Выбрать главу

— На сто лет написано? — спрашивал Пильняк, поворачивая голову то к одному, то к другому из окружавших его после выхода книги людей. Было это, кажется, в издательстве «Круг», в Москве.— Сто лет проживет? Продержится?

И он подкидывал на большой ладони книгу, как бы испытывал ее вес и крепость.

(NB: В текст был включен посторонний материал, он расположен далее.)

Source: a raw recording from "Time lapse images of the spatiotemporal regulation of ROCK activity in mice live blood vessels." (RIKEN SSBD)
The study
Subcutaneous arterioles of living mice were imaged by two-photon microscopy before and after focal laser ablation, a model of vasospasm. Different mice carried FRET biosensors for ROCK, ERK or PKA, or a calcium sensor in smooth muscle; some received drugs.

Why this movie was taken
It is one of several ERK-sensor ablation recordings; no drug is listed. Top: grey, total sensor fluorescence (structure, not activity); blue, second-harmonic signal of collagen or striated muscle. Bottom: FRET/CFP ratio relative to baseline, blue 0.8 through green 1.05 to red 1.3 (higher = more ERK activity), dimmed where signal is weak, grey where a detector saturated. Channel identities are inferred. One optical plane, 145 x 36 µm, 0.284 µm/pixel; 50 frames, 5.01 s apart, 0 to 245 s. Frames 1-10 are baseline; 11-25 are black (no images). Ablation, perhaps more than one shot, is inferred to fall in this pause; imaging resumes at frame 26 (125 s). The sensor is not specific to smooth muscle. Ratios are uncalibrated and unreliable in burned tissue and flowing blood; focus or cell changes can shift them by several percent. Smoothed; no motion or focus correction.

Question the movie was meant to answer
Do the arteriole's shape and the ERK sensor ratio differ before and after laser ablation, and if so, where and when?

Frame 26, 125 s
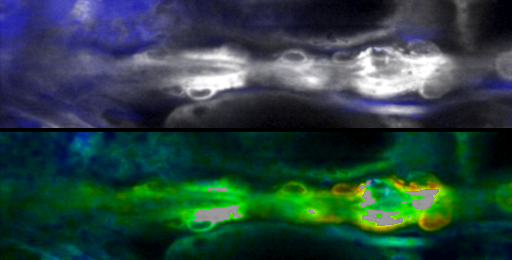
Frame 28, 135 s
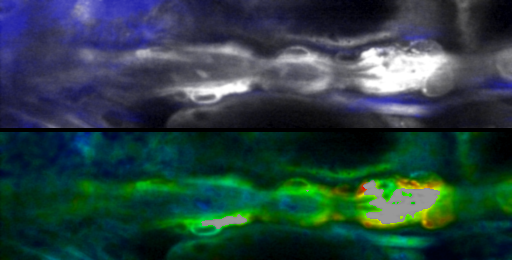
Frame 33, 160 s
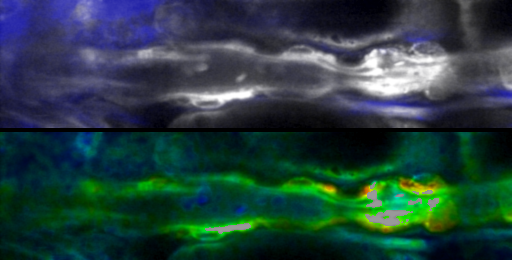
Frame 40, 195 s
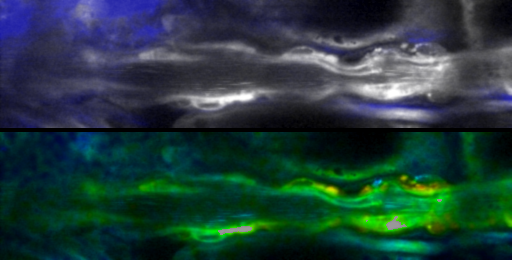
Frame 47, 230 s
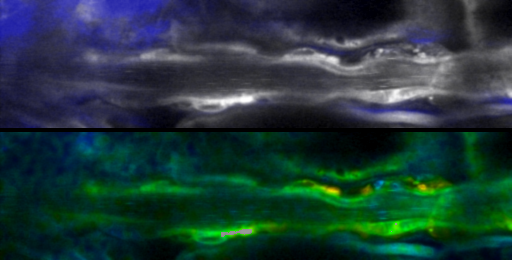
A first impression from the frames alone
The lasting stenosis is a one-sided inward fold over the site of a vanished mural cell, so it may be wall detachment and not muscle tone. Seen: a rounded high-ratio cell at the neck at 125 s dims away by about 145 s and leaves a dark gap. The upper wall there then stays bowed into the lumen as two parallel bright layers, with a dark pocket behind it and second-harmonic signal along the pocket in later frames. The opposite wall recovers much more. Established: ring contraction of wrapped muscle usually narrows both sides. Inference: the inner wall may have come away from the adventitia, with fluid or an emptied cell behind it, making a structural stenosis that a relaxant would not fully reverse. Local contraction with an oblique cut remains possible.

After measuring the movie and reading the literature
Injured artery wall dents inward, probably without detaching
After laser injury in one movie, one side of a small artery stayed dented inward over a rounded wall cell that had faded, but its collagen sheath bent in with it and the channel was still reopening when the movie ended, so a local contraction with one emptied cell fits better than a wall that has come loose; the cause itself was not tested.

Tests that are missing come first. Cell death, muscle identity and reversal by a relaxant cannot be tested: the movie has one sensor, one plane and no drug. Wall thickness before and after injury is insecure at the neck, where baseline wall signal is saturated and baseline second-harmonic signal is weak.

The first reader's structure is real. At 125 s a rounded yellow-orange cell lies outside the bright wall layers and beneath the collagen sheath. It dims over about 20 s and leaves a dark pocket that stays near 14 um2 to the end. Two bright layers curve into the lumen below it. The lower wall returns to its baseline distance from its own sheath, while the upper wall stays inward. But the stenosis is not shown to be lasting: the neck goes from 16.2 um to 3.4 um and back to 8.0 um, still widening. The next segment is also narrowed.

If the inner wall had detached, sheath-to-lumen distance should be larger at the pocket than beside it. It is 6.3 um in both places, and larger by more than 1 um in 0 of 15 frames. The sheath and the perivascular layer also bend inward. One measurement goes the other way: perivascular layer to brightest wall layer grows from 4.4 to 6.7 um at the neck and hardly at all to its left. Loss of fluorescence from the outer cell would shift the brightest layer inward, and the lumen-edge distance does not grow, but detachment stays possible at about 15%.

The best-supported reading, about 65%, is that the whole wall was drawn in by local contraction and one rounded mural cell lost its soluble sensor, leaving a dark profile as deep as its bright neighbour. This keeps the reader's 'emptied cell' and not the detachment. An oblique section may add to the lopsided look.

The full motif is in 0 of 3 other ERK movies. In 200625_07 a rounded cell at a lasting neck fades without leaving a fold; a box over it falls from 27.4 to 9.8 while another cell's rises. In 200625_06 a one-sided bow persists over a cell outline already present at baseline, beside a clot. So fading and folding can occur apart, which weakens any claim that one causes the other.

The source paper was not found. The nearest opened paper reports capillary laser injury with sustained upstream constriction over days; what remains new is one indentation beside one fading cell.

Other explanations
1. Detachment within or under the upper wall, with fluid behind it: about 15%. For: dark space behind bowed layers; the 4.4 to 6.7 um increase at the neck only. In two other movies narrowed walls do stand off from tissue below: 200625_07 (lower wall y 102 to 59-62) and, by eye, 200625_06 (dark space under the raised lower wall). Against: equal sheath-to-lumen distance in the neighbour, sheath and perivascular layer drawn in, constant pocket.
2. Oblique or shifted section through a curved constriction: about 15%, and a likely contributor. For: single plane, inconsistent regional shifts across the pause. Against: the pocket forms over 20 s where a seen cell dims and keeps its place for 100 s.
3. Cell moved out of plane instead of leaking: about 4%. Not separable without a stack; dimming in place argues against it.
4. Display artefact: about 1%. The wall is saturated at baseline only; later neck layers and pocket are unsaturated.
A fixed stenosis that a relaxant would not reverse was not testable; unaided reopening counts against it.

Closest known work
Nearest opened: PMC11406265 (passages). Same: focal two-photon vessel injury, mural cell loss, lasting calibre change. Differs: brain capillaries, days, constriction upstream and dilation where pericytes were lost; no wall-layer geometry in the passages read. Left as new: a one-sided indentation beside a fading mural cell within minutes, n = 1.
PMC9481242 (opened; no match for asymmetr/eccentric/ablat/pinch): optogenetic arteriole constriction, abstract only used. Differs: no injury.
PMC9722793 (opened; no matching passage): necroptosis FRET mouse, loosely related.
PMC7383902 (passages): review of FRET intravital imaging; no arteriole ablation in passages read.
PMC4188025 (abstract only): FRET calcium imaging of mouse ear arterioles; no injury.

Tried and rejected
Could averaging or sectioning have made it? Not by averaging: the paired test uses single frames, and pocket and fold are visible in raw single frames. The supplied smoothing blurs edges by about a pixel, so sub-micron differences mean nothing. A single plane could make a symmetric constriction look one-sided.
Withdrawn: the earlier claim that 200625_06 reopened without a lasting fold (a bow persists); and the opposite-wall orange spot as support for cell loss. That spot dims 31 to 22 and recovers to 31, and all three hue regions drift toward green.
Failed: regional registration; first pocket area, 33-43 um2, touching its box; perivascular ridge in frames 26-32; lower SHG ridge, double in frames 26-34; automatic oval detection in 200625_06 returned nothing, so that case is by eye. Outlier ridge picks enlarge the spread in a check (for example neighbour 8.8-9.1 um in frame 39; neck 0.0 um in frame 36 at the highest threshold). In 200625_07 the fixed box partly lost the moving wall; fading was checked by eye.

Один из поклонников воскликнул восторженно:

— Не на сто лет, а навсегда! Навеки!

Пильняк остановил на нем свой взгляд (казалось, глаза его были такие же большие, как стекла очков) и промолчал. Он был умней своих поклонников. Он умел сомневаться в себе и не верить в долговременность успеха. Да и так ли уж занимала его эта разом вспыхнувшая, как солома от спички, слава? Его самого рвала на части бушевавшая в жизни и в нем самом стихия, разломанная революцией психика, его раздирали поселившиеся в нем толпы бунтарей. Он вглядывался в разноголосую, разнолицую тогдашнюю Россию, стремясь поставить в центр того нового человека, который воплощал в себе слитые воедино революционную мысль и чувство, «человека в кожаной куртке», который «энегрично фукцирует» (им первым схваченный образ, его вошедшие тогда в обиход определения). Но этот человек был только назван им.

Казалось, что Пильняк не хозяин, а жертва «стихий», бушевавших в сознании людей. Эти «стихийные» люди кричали, боролись, сражались, тосковали, мечтали, рассказывали о своих радостях и о своих муках его голосом, и он кричал о них на весь мир, который уже прислушивался к нему, как к литературному набату огнедышащей русской революции. Его «Голый год» и другие вещи переводились на многие языки.

Горький сначала очень отметил Пильняка, по приезде в Петроград Пильняк жил у Алексея Максимовича. Потом Горький серьезно критиковал его произведения. Как-то Алексей Максимович уже из-за границы переслал через меня письмо Пильняку. Я передал. Пильняк прочел и, повесив большую рыжую голову, вымолвил:

— Обругал меня великий человек.— Он был огорчен.— Обругал...

Он присел на случившийся возле стул и стал ненадолго тихим, задумался, присмирел.

— Алексей Максимович нас тоже критикует,— заметил я.

Пильняк взглянул на меня сквозь чистые стекла очков и отозвался как будто невпопад, но по ходу своих чувств логично:

— «Варшава» у тебя ничего.— Это мне в ответ на нотку утешения, сочувствия. И тотчас же — отстраняя, ставя барьер: — Но все равно ты — интеллигент. Ты не из поляков?

Разговор был где-то на ходу — мы часто ходили группами из дома в дом, от приятеля к приятелю, пока не наберется достаточно народа для того, чтобы можно было учинить в Доме искусств или еще где-нибудь литературную дискуссию между собой, без публики.

А. Воронский любил Пильняка и выдвигал его. Но далеко не все признавали Пильняка. Бывали против него весьма грубые выпады и в жизни. Однажды, помню, знаменитый датский писатель Мартин Андерсен Нексе, приехав в Россию, пожелал встретиться с петроградской литературной молодежью. Встреча в одной из гостиных Дома искусств была не парадная, простая. Пильняк как раз находился в ту пору в Петрограде и взялся представить каждого из нас, говорил, в частности, об участии каждого в войнах и в революции. Переводчик (кстати, он был в черной кожаной куртке) передавал все точно. Под конец Пильняк в своем размашистом стиле, но без всякого хвастовства, совершенно правдиво сказал и о себе, упомянув и о том, что в сыпнотифозных поездах он сам ездил. То, что Пильняк говорил о себе, переводчик свел к одному, хлестнувшему, как хлыст по лицу, слову:

— Мешочник.

Это была неправда, мы тотчас же вступились и поправили переводчика. А тот криво усмехался, тощий, остролицый, ощетинившийся колючей иронией. Не знаю, почему он так резанул Пильняка, может быть вся эта «стихия» была круто противопоказана ему. А Пильняк слегка побледнел от неожиданного, незаслуженного оскорбления. Он затих, даже сник как-то.

Первым из советских прозаиков Пильняк отправился за границу — завоевывать Европу. На прощальном вечере, на проводах поэт Александр Кусиков, ходивший в экзотической форме «дикой дивизии», лихо сплясал на уставленном посудой, полном яств столе лезгинку, не задев ни одной тарелки, ни одной рюмки,— это был его обычный номер на всех такого рода сборищах. Было шумно, пьяно, и Пильняк ходил от одного к другому, переваливаясь, как медведь, трепал за плечи, целовался и прямо с этого пиршества уехал на вокзал.